WORK TASK:
Write down exactly the lines of the records below, beginning with the first and ending with the line that includes "Why this movie was taken".

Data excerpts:
● ● ● ● ●

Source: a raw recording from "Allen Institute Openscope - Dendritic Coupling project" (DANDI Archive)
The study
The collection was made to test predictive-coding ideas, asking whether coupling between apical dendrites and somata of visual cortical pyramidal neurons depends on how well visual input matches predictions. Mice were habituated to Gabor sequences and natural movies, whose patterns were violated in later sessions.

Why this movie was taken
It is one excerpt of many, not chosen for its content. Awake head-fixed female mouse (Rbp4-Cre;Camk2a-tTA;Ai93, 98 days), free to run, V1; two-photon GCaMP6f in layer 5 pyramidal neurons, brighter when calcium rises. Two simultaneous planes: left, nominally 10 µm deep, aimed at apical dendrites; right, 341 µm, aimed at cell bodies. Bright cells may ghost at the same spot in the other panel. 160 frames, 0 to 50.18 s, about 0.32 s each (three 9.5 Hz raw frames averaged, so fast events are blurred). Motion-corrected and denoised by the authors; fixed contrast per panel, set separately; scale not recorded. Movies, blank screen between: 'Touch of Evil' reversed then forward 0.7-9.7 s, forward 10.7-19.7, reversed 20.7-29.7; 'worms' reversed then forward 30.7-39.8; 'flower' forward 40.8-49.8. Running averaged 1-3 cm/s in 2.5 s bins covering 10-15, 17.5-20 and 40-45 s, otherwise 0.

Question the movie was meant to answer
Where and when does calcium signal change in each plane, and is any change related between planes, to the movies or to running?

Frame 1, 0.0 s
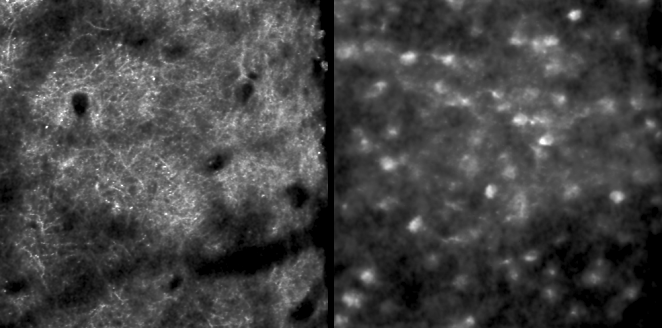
Layer 5 pyramidal neurons are filmed here at two ends of the cell. Their somata collect basal and local input and fire the output spikes, while each apical trunk climbs to layer 1 and branches into a tuft that receives long-range feedback. In other work, back-propagating spikes carry calcium up into the tuft, and dendritic calcium spikes can drive somatic bursts. The experiment asks whether that coupling shifts when familiar movies are violated, for example by reversal.

In the superficial plane, GCaMP6f fills a dense mesh of fine dendrites and bright puncta, some of which may be spines or branches crossing the plane. The round unlabelled holes are probably penetrating vessels, and the long dark band a surface vessel. Blood in that vessel probably absorbs light, which could explain why the deep plane is dim beneath it. In the deep plane, scattered compact somata stand out from hazy neuropil, a few with a short process attached.

The mouse is still and the first movie has not started, so this is a pre-stimulus baseline. A few somata are much brighter than the rest, but one frame cannot separate recent spiking from high indicator expression. Nor can it show which tuft belongs to which soma.

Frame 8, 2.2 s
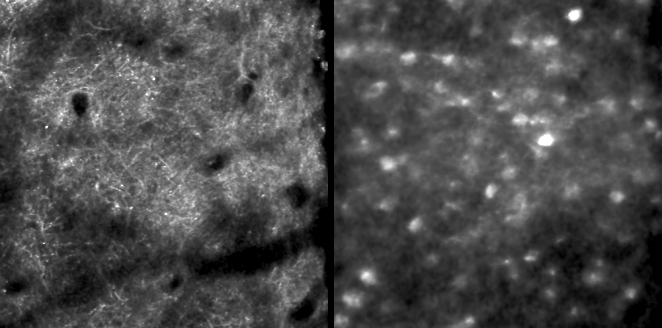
A few individual layer 5 neurons take up calcium at different times, as expected from sparse spiking rather than a population volley at movie onset. One soma deep to the vessel-shadowed region begins to brighten by 0.3 s, is bright at 0.6-0.9 s and fades over the next second. Its rise starts before the reversed clip begins at 0.7 s, so it is probably at least partly spontaneous. A second soma, in the better-lit tissue above the shadow, stays nearly flat until 1.6 s, then brightens sharply by 1.9 s and stays there at 2.2 s, probably from a spike burst. A third, near the upper edge and already raised at 0.0 s, rises again with it at 1.9 s and peaks at 2.2 s. Both follow movie onset by over a second, so they could be driven by particular scenes, but one occurrence cannot show that.

In the superficial plane, a short dendritic spot beside the central vessel lights up in step with these two somata, at 1.9-2.2 s. It could be a piece of one cell's tuft or trunk reached by a back-propagating burst, but one coincidence with two active cells cannot assign it. The lower-left arbor is only slightly brighter. The mouse is still, so running cannot explain these events.

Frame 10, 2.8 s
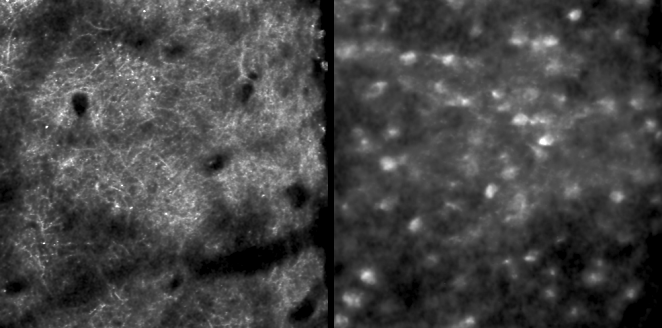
The two somata that fired at about 2 s are now clearing calcium, and no other cell visibly takes over. The soma above the shadowed region and the one near the upper edge both lose much of their added GCaMP6f signal by 2.5 s and fade further by 2.8 s, though neither has clearly gone dark. A fall that starts within one averaged frame of the peak suggests that each burst was brief and spiking has stopped or dropped sharply. Pumps and exchangers are probably removing the calcium while the indicator unbinds, so the fading partly reflects GCaMP6f's own kinetics rather than continued firing.

The superficial spot beside the central vessel recovers sooner: most of its rise is gone by 2.5 s and nearly all by 2.8 s. In other layer 5 cells, dendritic transients also rise and decay faster than somatic ones [PMC6974354], so this order fits a shared event without proving one. The other bright somata hold steady, so their brightness may owe more to resting signal or expression than to recent spikes. The reversed clip is still playing and the mouse is still, so neither movie offset nor a running change explains the decline.

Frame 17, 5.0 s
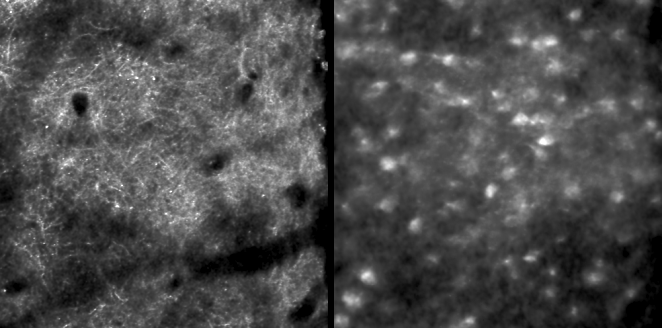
The layer 5 population stays quiet as the first clip plays on, and the main process is the last recovery from the earlier bursts. The upper-edge soma and the compact central soma that fired together at about 2 s keep dimming until about 4 s. The steep early drop followed by this shallow tail fits calcium extrusion and buffering plus slow GCaMP6f unbinding, without a second large burst, though isolated spikes could go undetected.

By 4.7-5.0 s the central soma and a soma in the upper-left corner brighten modestly, while the superficial mesh as a whole becomes slightly brighter. A few spikes in those cells, or a small rise in background neuropil, could each explain this, and the change is too small to call a response. The other bright somata hold nearly constant for over two seconds, which strengthens the case that resting signal or expression sets much of their brightness. No tuft branch shows a distinct transient. With the mouse still, continuing visual input alone evokes no obvious population-wide response in either plane, and so this interval cannot test soma-tuft coupling.

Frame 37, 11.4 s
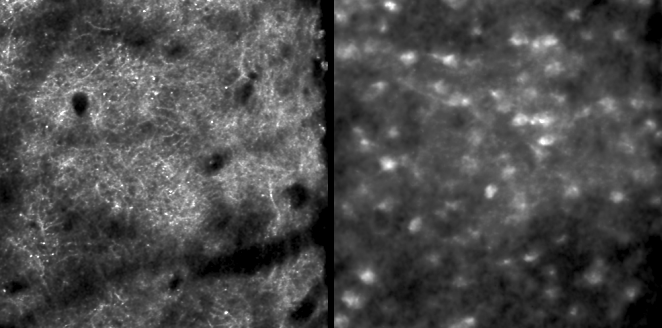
Layer 5 stays mostly quiet through the rest of the first clip, which by its end is running forward, and then several cells fire around the blank and the start of the next forward clip. At 6.9 s an upper-right soma brightens briefly. At 9.5-9.8 s the soma near the dark lower-right corner, the same one that fired in the first second, brightens sharply and is clearing by 10.4 s. An upper-edge soma emerges by 10.4 s and saturates the display at 11.0-11.4 s, probably from sustained spiking. Its rise begins before the forward clip (10.7 s), so that clip did not start it; running, movie offset or spontaneous activity could have. Part of the central pair and an upper-central soma brighten briefly at 11.0 s.

In the superficial plane, no branch flares with those bursts. At 11.4 s, however, a dendrite beside the right-hand vessel and a branch beyond the large dark vessel light up in the same frame, after the somatic rises began. Their neighbours hold steady, so calcium entry into tuft branches explains this better than a change of focus. Most bright somata are unchanged, which argues against a strong population-wide running response. Nothing yet links an active soma to these branches.

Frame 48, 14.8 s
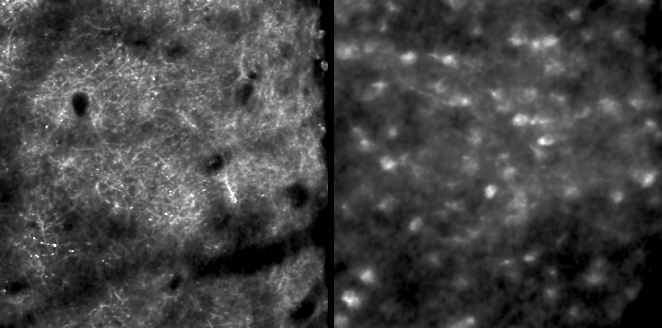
Distinct sets of dendrites and somata take up calcium in separate, brief episodes while the forward clip plays, with no population-wide response. The dendrite beside the right-hand vessel and several branches beyond the large dark vessel peak together at 11.7 s and are gone by 12.3 s, as expected if one tuft fires as a unit.

At 12.0 s a second set lights up: a long oblique branch beside the central vessel and thick short branches in the lower central mesh. A narrow element at the shadow's margin in the deep plane brightens in the same frame. All have lost nearly all of their rise by 12.6 s, the deep element a little more slowly. A back-propagating burst or dendritic spike in one neuron could join them, and shared input could look the same. Their different positions argue against ghosting.

By 14.8 s, a short, thick segment below the central vessel flashes alone, while puncta of the lower-left arbor brighten more gradually. A far-right soma (from 13.6 s) and a lower-left soma (from 14.2 s) rise beforehand, an order that fits soma-to-tuft spread, but nothing shows they belong to the same cells. Running spans the interval, yet the staggered timing argues against one shared drive.

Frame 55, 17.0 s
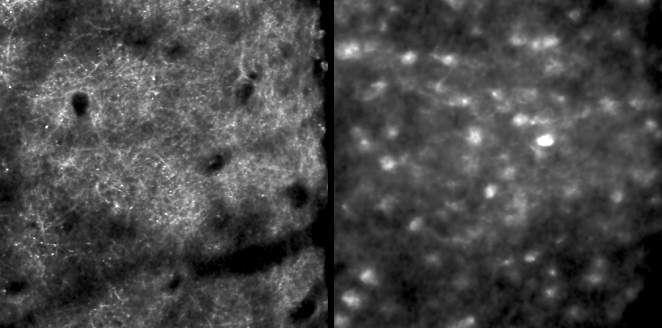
Dendritic and somatic calcium rises occur at different times here. The segment beside the central vessel loses nearly all its signal by 15.1 s, while lower-left arbor puncta stay bright to about 15.8 s before fading, so these dendrites carry separate events. At 15.5 s, branches beyond the right-hand vessel light up and are gone by 15.8 s, probably a brief spike or backpropagated burst. The neighbouring mesh persists, although small axial movement near the end of running is not excluded. The far-right and lower-left somata also dim.

At 17.0 s, an already bright central soma and a dimmer neighbour brighten sharply within one averaged frame, probably from near-coincident spike bursts; a far-left soma rises too. No superficial dendrite brightens with them. The recorded 15-17.5 s bin is stationary, so running need not drive these bursts; a shared scene or local input could.

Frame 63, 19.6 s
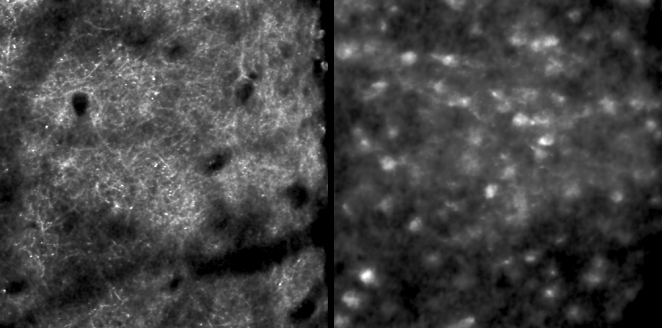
A lower-left soma fires the strongest event so far, probably an intense spike burst. It looks near baseline at 17.4 s, saturates the display at 18.0 s and then fades, still slightly raised at 19.6 s. That decline fits calcium clearance plus GCaMP6f unbinding, though clipping hides the true peak.

Dendrites and deep cells are active together in two other places. Branches in the lower central mesh brighten at 17.4 s and peak at 17.7 s, in step with two somata at the right of the shadowed tissue, and all are falling by 18.3 s. Right-edge branches then flare at 18.3-18.6 s, while an upper-right soma rises. At 18.6-18.9 s the long oblique branch beside the central vessel and the thick lower branches light up again, and so does the narrow element at the shadow's margin, just as at 12.0 s. By 19.3 s the branches are nearly dark and the element is fading. This repeat makes chance less likely and suggests that these branches and the element belong to one neuron, although repeated shared input is possible and the frames cannot show which end leads. The mouse runs in the 17.5-20 s bin, yet activity remains staggered; running or film content could still contribute.

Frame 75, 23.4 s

● ● ● ● ●

RESPONSE BOX:
Source: a raw recording from "Allen Institute Openscope - Dendritic Coupling project" (DANDI Archive)
The study
The collection was made to test predictive-coding ideas, asking whether coupling between apical dendrites and somata of visual cortical pyramidal neurons depends on how well visual input matches predictions. Mice were habituated to Gabor sequences and natural movies, whose patterns were violated in later sessions.

Why this movie was taken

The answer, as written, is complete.